By the end of Meca’s sophomore year, she was began taking a trio of medications at the correct dosages. In her junior year she began to make major overall improvements, including on the soccer field and the basketball court. She was named captain of the varsity basketball team and most improved offensive player on her varsity soccer team. As a senior, she is in the top 20 of her class, has broken a basketball record hitting seven threes in a single game and most recently surpassed 40 three-point shots in a single season.

“It finally felt like we were getting our girl back. Camryn obtained her driver’s license, and began coming out of her shell with friends again as we finally had her cataplexy under control. She finally started talking about her future and her goals for after graduation, “said Meca.
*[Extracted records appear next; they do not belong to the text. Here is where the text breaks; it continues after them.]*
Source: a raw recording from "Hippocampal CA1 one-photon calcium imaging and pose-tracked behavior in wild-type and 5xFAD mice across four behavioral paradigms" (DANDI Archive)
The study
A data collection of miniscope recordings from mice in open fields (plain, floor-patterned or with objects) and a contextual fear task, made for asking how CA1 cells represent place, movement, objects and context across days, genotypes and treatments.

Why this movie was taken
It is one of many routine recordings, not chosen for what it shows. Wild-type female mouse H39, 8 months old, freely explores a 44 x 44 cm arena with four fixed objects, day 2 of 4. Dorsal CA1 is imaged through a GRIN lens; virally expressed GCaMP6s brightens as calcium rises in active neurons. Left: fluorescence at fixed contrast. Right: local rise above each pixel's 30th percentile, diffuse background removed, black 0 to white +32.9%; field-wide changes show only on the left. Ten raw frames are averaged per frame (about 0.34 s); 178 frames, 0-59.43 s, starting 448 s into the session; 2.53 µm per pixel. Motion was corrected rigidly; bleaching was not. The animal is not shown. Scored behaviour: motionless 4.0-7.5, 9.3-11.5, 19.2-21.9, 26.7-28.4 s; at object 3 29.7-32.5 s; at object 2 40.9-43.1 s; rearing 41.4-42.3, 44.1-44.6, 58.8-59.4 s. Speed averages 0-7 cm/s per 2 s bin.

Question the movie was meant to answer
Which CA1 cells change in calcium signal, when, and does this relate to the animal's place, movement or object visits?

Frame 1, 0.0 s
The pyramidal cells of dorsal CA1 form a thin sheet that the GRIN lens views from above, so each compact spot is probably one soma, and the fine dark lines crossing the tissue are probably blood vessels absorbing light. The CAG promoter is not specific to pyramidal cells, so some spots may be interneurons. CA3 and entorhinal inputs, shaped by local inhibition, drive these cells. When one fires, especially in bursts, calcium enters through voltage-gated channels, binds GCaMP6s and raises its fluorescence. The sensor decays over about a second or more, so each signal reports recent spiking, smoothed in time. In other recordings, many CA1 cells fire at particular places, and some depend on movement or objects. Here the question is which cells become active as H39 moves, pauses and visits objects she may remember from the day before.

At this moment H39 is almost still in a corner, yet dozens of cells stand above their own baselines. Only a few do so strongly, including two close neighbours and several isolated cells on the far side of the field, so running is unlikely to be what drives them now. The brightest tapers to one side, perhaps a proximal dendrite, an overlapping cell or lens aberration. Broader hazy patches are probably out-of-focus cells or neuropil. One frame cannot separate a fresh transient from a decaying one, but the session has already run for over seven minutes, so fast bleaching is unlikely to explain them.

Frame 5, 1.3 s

Meca said she and her daughter know they want to pay it forward by bringing awareness to the added emotional and physical stress of trying to receive the right treatment when your condition isn’t one that gets a lot of recognition. In honor of Rare Disease Day, Camryn is on a mission to raise money to help fund research for others suffering with narcolepsy.
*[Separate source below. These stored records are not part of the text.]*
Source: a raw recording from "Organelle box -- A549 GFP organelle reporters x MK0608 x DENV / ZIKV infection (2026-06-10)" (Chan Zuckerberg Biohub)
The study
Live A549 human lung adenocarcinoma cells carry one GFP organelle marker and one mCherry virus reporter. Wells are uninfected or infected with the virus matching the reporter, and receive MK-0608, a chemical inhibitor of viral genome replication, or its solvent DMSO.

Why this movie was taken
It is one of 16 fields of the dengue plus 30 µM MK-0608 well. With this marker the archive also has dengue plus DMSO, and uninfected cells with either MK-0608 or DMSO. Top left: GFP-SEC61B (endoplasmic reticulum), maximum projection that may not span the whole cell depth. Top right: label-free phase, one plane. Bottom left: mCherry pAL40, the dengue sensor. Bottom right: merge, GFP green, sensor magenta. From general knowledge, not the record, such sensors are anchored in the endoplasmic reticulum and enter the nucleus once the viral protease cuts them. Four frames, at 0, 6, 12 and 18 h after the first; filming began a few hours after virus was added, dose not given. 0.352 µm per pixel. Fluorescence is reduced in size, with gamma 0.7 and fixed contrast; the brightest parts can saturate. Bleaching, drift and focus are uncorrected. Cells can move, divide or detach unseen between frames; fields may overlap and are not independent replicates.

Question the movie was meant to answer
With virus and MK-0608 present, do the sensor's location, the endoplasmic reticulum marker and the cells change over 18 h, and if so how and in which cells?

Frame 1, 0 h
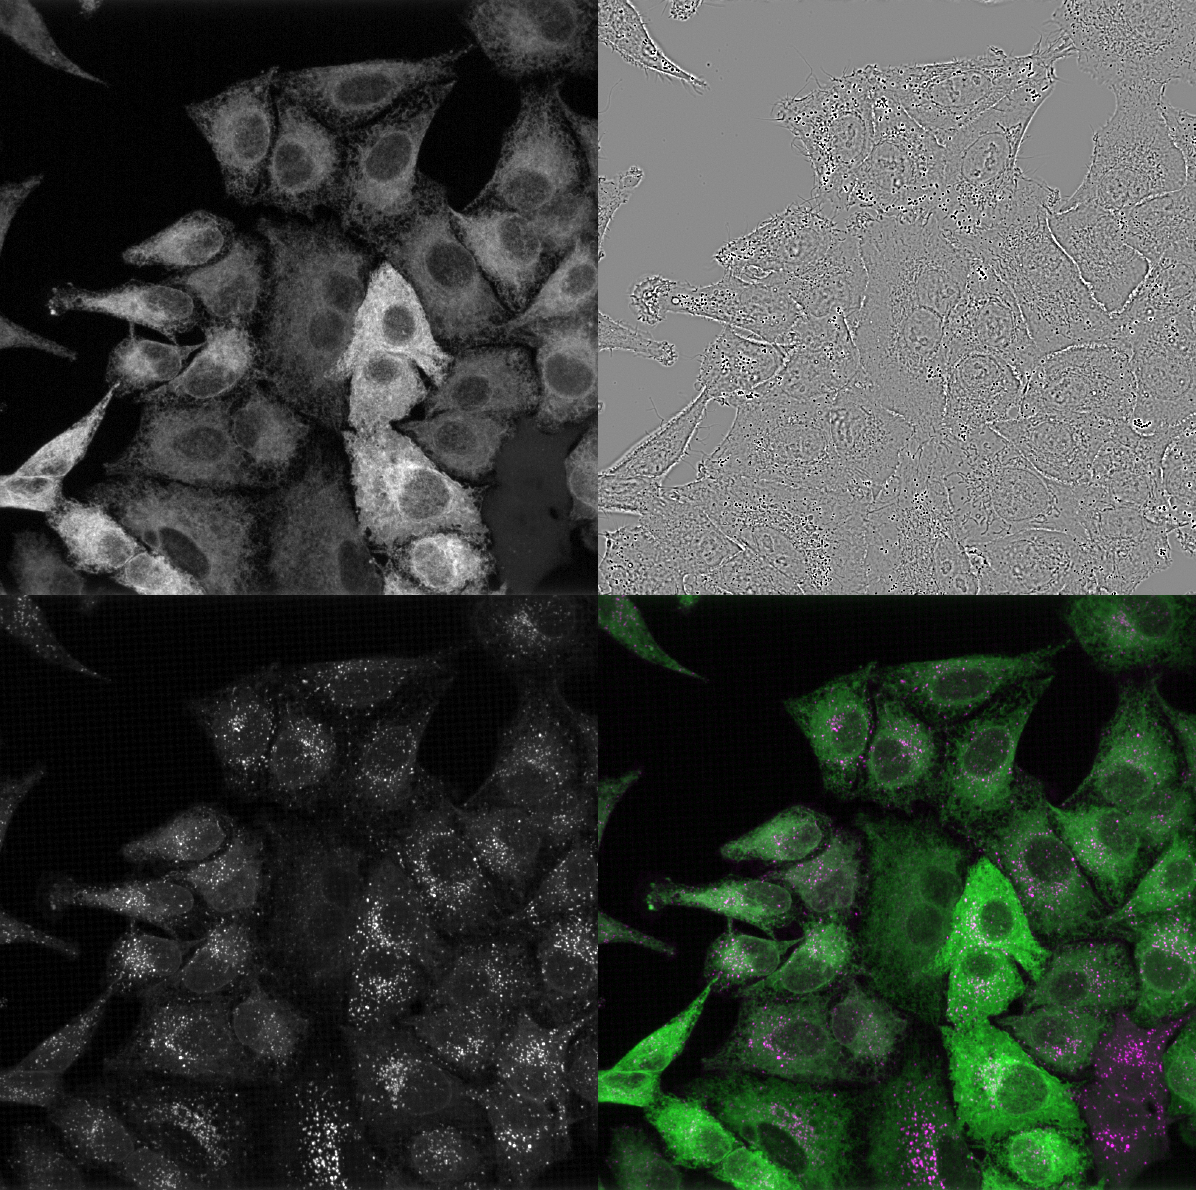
These A549 cells report dengue infection through their endoplasmic reticulum (ER). Dengue RNA is normally translated on ER membranes into a polyprotein, which the viral NS2B-NS3 protease helps cut, and NS5 then copies the genome on remodelled ER. MK-0608, an adenosine analogue, should stop that copying. Incoming genomes could still make a little protease, so the test is whether enough accumulates to release mCherry from its ER anchor into nuclei, and whether the ER reorganises.

At this start, no cell shows a clear nuclear sensor signal: nuclei are as dim as, or dimmer than, the surrounding cytoplasm, so the sensor looks largely uncut. Faint sensor signal follows the cytoplasm and some nuclear rims, as an ER-anchored protein would. Its brightest signal is in puncta, often clustered beside the nucleus, probably lysosomes or other compartments holding degraded or aggregated sensor. A cell nearly lacking SEC61B has them too, so they are not GFP bleed-through.

SEC61B marks nuclear envelopes and a network reaching the cell edges, without an obvious perinuclear mass. Its level differs greatly between neighbours, probably reflecting unequal expression. The cells are spread and attached, one large cell apparently binucleate. This fits either early infection or no infection; the frame cannot say which cells took up virus.

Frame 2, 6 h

“We love to use it as a reminder of the struggles that families go through when trying to receive a diagnosis for a condition or a disease that might not be ‘mainstream,’” said Meca.

Meca said last year Camryn raised over $1,500 holding a bake sale and this year she wants to plans to out do herself. Together they are heading up a fundraiser “Nickels for Narcolepsy,” a can and bottle drive to support the Stanford Center for Sleep Sciences and Medicine. Donations can be brought to Fuel and Food on Route 30 in Mayfield or the Country Feed Store on Route 30 in Amsterdam.

Camryn will be graduating from Mayfield June, with plans to attend Fulton-Montgomery Community College and eventually the College of Saint Rose, majoring in elementary education.

“It’s exciting to think that she is really trying to make a difference in this world. She is such a fighter and such an inspiration to all. She is a true living testament to the fact that you should never use your disability as an excuse. She tells us all the time that narcolepsy will not define her. Her father and I are her biggest fans and are so proud of all she’s accomplished. We can’t wait to see what the next chapter in her life brings, “said Meca.